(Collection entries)
================
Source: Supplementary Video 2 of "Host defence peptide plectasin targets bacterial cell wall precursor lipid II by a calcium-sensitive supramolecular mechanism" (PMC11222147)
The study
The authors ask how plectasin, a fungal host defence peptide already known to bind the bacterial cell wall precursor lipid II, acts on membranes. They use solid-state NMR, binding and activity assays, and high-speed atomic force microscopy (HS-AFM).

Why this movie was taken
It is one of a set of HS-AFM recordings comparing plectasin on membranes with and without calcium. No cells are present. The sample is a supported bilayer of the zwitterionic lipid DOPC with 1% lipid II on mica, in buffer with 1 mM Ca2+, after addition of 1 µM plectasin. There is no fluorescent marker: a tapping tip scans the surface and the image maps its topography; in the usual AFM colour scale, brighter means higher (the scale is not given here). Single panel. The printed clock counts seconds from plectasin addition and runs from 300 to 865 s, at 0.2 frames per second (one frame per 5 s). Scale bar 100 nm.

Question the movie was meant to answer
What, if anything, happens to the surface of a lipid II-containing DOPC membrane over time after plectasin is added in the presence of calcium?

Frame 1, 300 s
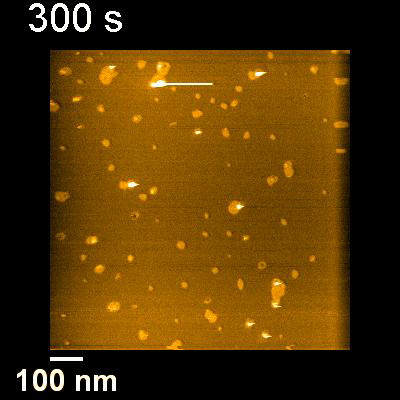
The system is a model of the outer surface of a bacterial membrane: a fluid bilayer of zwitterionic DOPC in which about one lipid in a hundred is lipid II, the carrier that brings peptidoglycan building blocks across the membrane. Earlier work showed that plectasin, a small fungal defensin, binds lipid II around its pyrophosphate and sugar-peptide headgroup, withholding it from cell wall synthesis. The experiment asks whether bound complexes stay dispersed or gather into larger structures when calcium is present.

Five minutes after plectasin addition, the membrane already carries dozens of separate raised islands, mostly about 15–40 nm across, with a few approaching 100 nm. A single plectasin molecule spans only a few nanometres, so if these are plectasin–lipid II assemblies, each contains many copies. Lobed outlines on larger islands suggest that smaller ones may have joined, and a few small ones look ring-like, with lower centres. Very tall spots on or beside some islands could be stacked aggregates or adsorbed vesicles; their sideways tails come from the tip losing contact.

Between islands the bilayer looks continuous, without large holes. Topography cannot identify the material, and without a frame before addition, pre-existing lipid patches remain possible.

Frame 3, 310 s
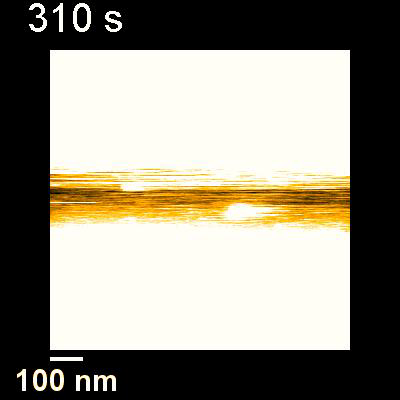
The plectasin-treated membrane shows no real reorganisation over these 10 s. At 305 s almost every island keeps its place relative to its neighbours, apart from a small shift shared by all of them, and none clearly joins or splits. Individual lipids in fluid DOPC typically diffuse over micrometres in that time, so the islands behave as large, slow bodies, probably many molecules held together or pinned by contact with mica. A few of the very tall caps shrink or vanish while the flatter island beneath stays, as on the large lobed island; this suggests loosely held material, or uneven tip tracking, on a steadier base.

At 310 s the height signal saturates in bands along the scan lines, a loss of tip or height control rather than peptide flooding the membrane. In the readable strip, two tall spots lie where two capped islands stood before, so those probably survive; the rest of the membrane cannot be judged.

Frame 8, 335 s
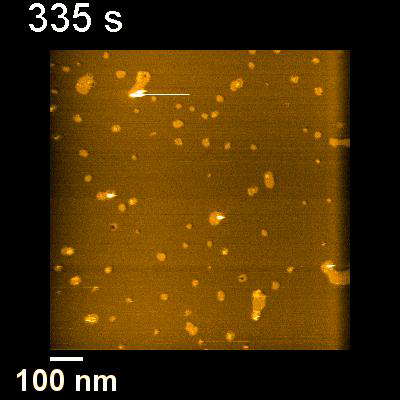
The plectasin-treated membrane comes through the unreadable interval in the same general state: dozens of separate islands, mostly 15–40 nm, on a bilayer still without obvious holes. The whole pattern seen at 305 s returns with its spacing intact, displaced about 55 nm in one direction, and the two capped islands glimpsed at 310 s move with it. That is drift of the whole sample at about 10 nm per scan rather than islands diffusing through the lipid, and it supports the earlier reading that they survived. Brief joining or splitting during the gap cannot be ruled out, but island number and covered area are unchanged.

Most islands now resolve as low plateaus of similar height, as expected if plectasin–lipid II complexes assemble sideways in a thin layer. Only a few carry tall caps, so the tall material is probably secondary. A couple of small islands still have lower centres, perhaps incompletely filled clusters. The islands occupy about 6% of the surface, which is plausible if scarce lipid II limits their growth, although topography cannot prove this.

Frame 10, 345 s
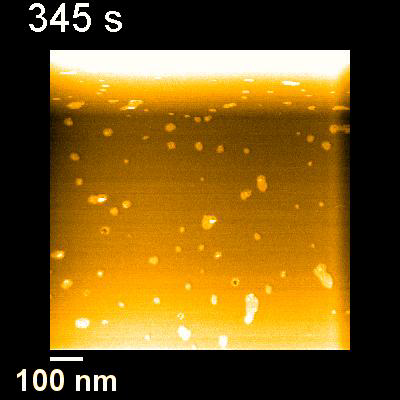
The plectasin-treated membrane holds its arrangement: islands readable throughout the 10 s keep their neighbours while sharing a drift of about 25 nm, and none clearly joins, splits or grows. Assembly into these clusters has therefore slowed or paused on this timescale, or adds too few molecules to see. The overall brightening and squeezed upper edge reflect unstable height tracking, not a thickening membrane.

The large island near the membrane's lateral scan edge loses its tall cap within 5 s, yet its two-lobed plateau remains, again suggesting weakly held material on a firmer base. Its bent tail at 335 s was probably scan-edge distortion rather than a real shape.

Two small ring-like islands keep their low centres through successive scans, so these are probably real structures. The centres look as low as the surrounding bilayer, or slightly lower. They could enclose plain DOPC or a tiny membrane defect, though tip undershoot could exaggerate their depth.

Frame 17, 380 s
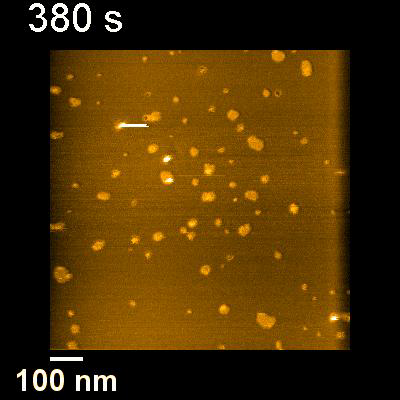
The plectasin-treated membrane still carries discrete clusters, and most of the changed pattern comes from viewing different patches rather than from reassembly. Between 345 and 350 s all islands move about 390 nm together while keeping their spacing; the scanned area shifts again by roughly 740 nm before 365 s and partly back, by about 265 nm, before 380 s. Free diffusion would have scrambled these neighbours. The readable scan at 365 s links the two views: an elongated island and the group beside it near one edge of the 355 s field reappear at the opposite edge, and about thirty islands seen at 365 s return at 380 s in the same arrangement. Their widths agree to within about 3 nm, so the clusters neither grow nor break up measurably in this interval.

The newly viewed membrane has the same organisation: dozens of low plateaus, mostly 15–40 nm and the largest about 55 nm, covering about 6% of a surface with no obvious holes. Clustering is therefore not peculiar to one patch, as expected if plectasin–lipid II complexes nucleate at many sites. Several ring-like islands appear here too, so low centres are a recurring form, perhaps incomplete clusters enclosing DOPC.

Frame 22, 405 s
================
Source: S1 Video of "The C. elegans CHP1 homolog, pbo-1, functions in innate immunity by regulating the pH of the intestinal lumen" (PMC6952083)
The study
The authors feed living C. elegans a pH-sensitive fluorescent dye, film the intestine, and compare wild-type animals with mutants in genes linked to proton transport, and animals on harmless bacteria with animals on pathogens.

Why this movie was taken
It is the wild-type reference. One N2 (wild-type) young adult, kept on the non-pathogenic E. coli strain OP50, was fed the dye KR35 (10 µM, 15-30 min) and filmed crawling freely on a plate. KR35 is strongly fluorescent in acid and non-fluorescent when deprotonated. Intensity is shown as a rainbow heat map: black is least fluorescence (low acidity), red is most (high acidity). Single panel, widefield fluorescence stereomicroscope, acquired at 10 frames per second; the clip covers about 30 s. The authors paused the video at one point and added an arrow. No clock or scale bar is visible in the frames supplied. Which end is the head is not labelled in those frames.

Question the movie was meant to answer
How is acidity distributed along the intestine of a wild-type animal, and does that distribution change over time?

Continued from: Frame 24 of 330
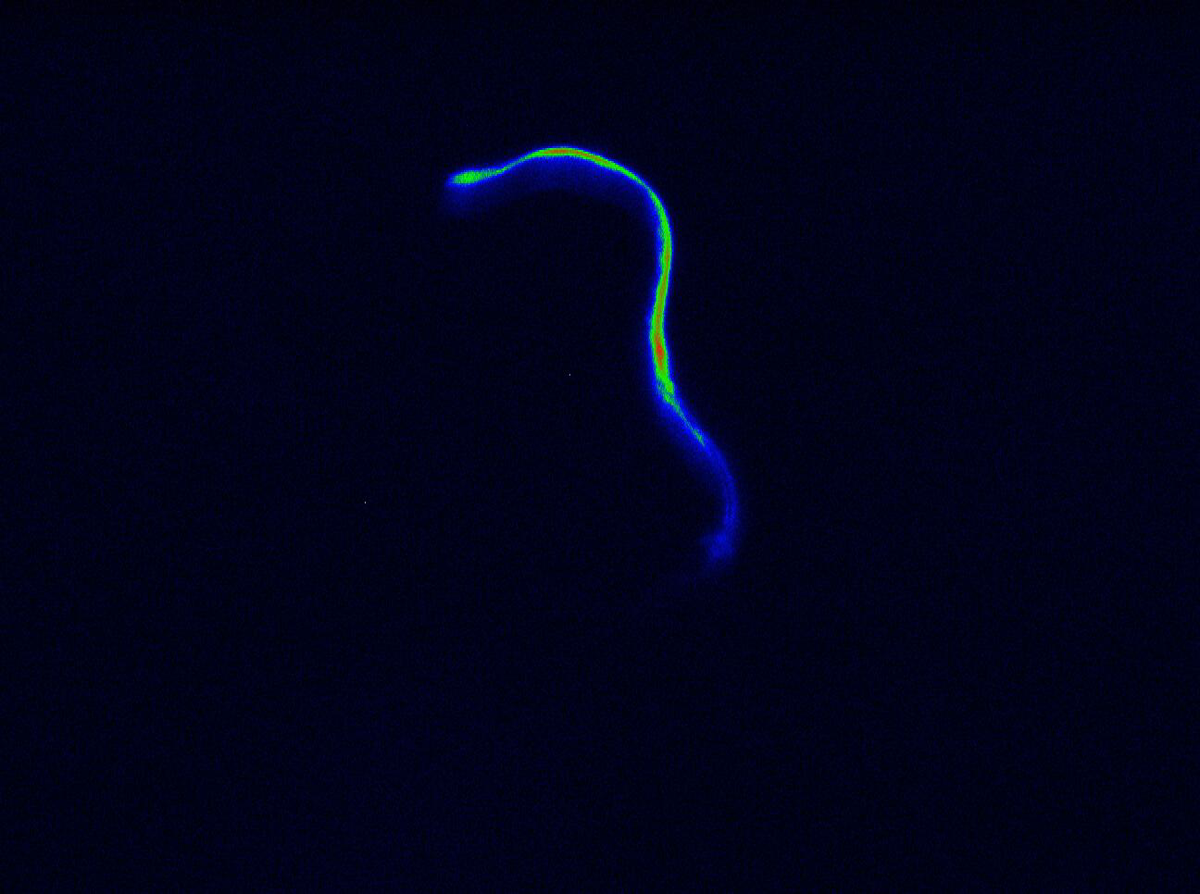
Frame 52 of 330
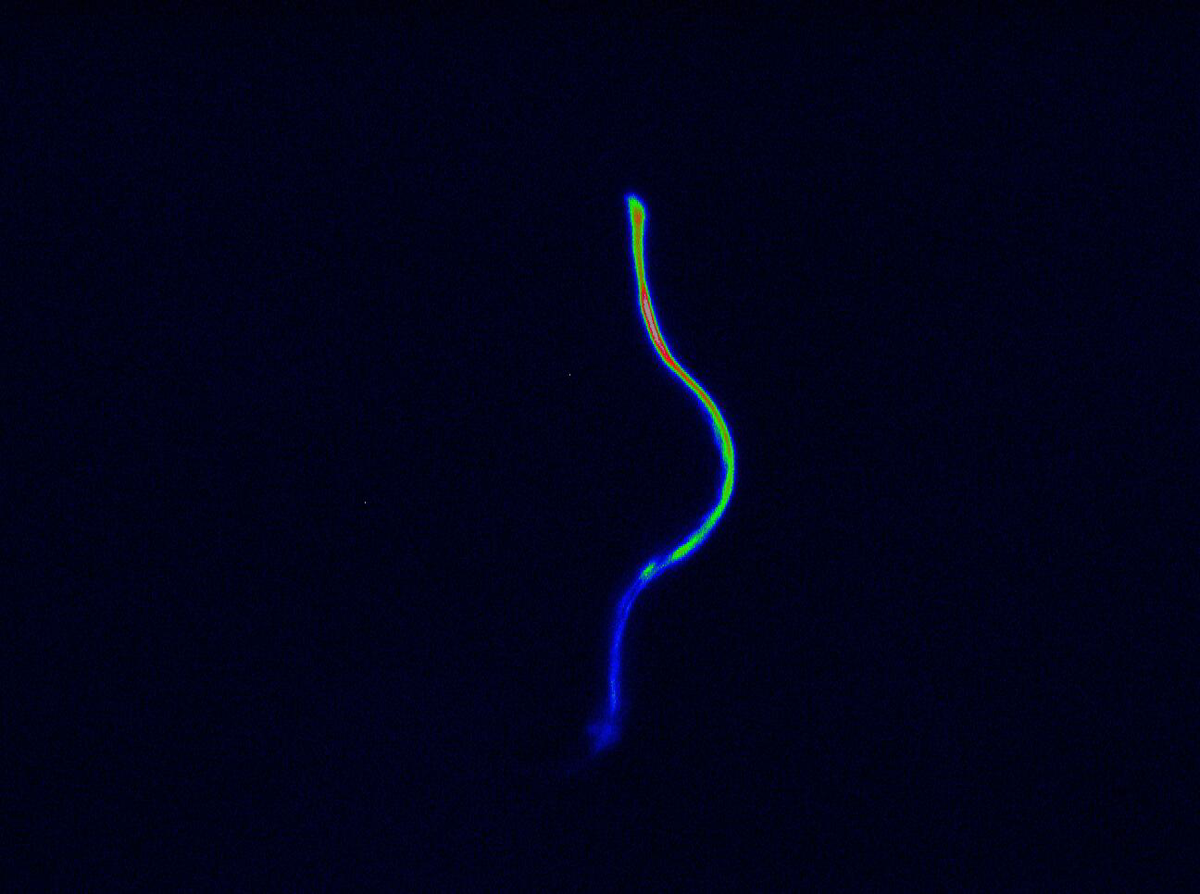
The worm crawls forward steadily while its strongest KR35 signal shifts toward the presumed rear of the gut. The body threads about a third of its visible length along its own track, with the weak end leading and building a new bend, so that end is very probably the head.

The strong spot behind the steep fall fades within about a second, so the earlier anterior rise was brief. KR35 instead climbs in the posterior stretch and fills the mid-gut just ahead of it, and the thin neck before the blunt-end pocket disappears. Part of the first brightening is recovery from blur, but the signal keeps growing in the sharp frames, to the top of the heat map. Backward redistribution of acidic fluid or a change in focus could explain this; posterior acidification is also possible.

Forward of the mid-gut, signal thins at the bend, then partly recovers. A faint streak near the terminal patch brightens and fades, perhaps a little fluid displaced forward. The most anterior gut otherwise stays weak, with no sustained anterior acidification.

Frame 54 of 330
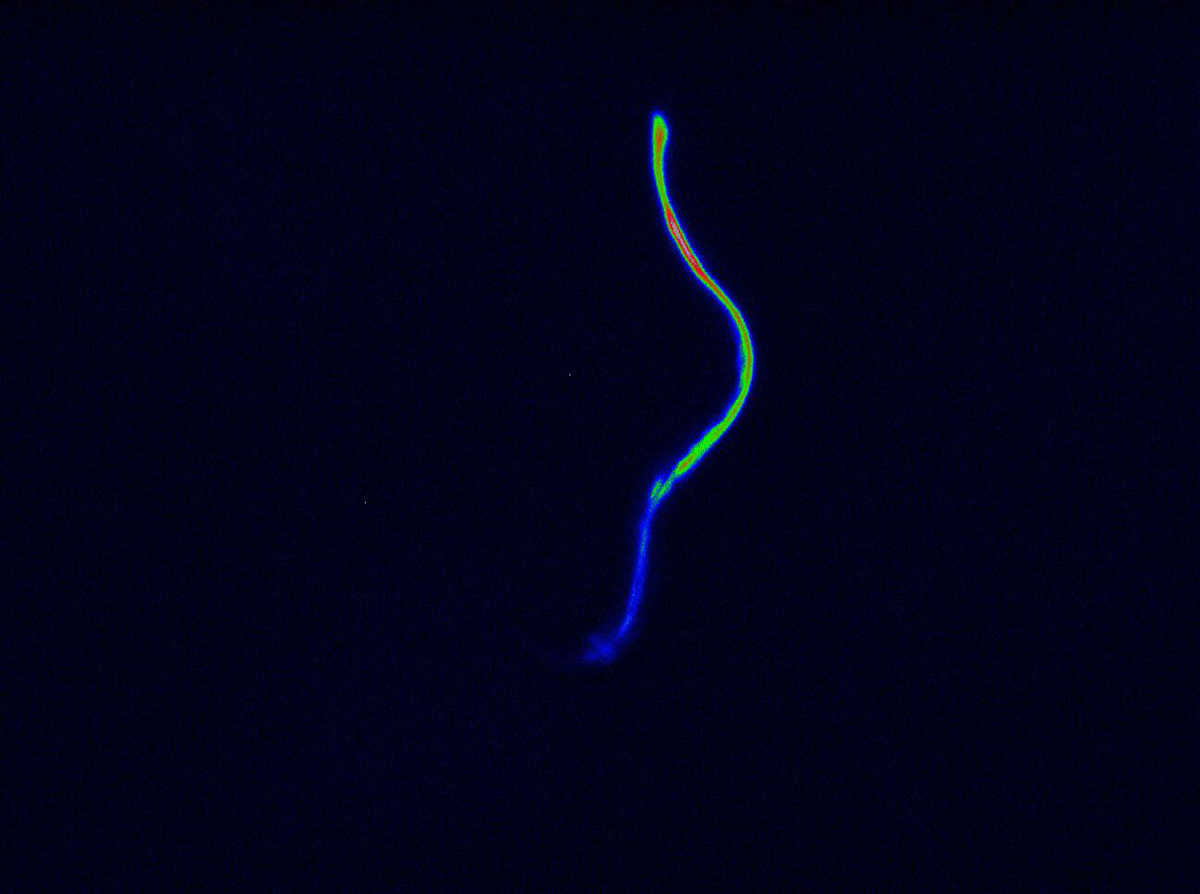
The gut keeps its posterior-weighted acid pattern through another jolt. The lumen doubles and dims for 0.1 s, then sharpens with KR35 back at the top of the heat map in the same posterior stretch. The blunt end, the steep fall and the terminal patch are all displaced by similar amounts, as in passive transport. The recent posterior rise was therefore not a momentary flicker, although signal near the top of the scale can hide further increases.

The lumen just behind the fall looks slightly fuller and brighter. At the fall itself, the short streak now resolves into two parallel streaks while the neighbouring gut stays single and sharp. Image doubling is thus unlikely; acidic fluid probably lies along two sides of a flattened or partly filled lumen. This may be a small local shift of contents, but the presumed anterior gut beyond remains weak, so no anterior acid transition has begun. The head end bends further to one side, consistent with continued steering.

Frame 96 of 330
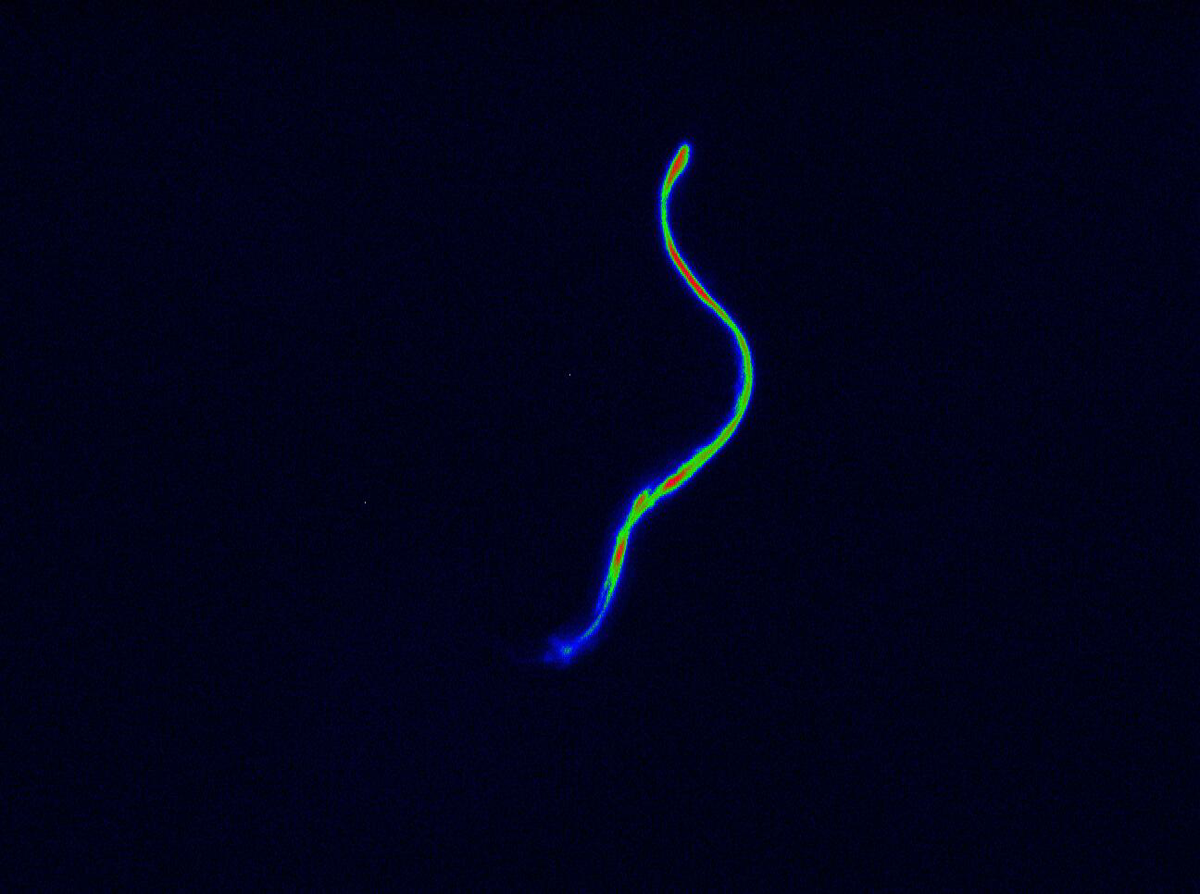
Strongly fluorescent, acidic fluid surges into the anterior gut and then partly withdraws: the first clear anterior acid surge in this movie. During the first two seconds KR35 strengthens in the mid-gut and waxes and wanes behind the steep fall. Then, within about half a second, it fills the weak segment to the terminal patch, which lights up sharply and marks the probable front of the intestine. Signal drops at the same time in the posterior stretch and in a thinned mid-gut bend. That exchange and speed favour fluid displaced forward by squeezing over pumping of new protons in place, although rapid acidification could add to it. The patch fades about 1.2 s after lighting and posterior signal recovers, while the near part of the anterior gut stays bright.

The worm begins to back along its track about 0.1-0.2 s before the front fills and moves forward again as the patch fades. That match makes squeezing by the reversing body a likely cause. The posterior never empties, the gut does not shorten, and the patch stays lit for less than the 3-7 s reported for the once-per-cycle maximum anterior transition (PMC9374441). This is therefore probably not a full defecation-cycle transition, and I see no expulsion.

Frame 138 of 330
================
→ WORK REQUIRED:
What is needed here is one number: how many lines of the entries hold the string "elegans".

→ WRITTEN ANSWER:
2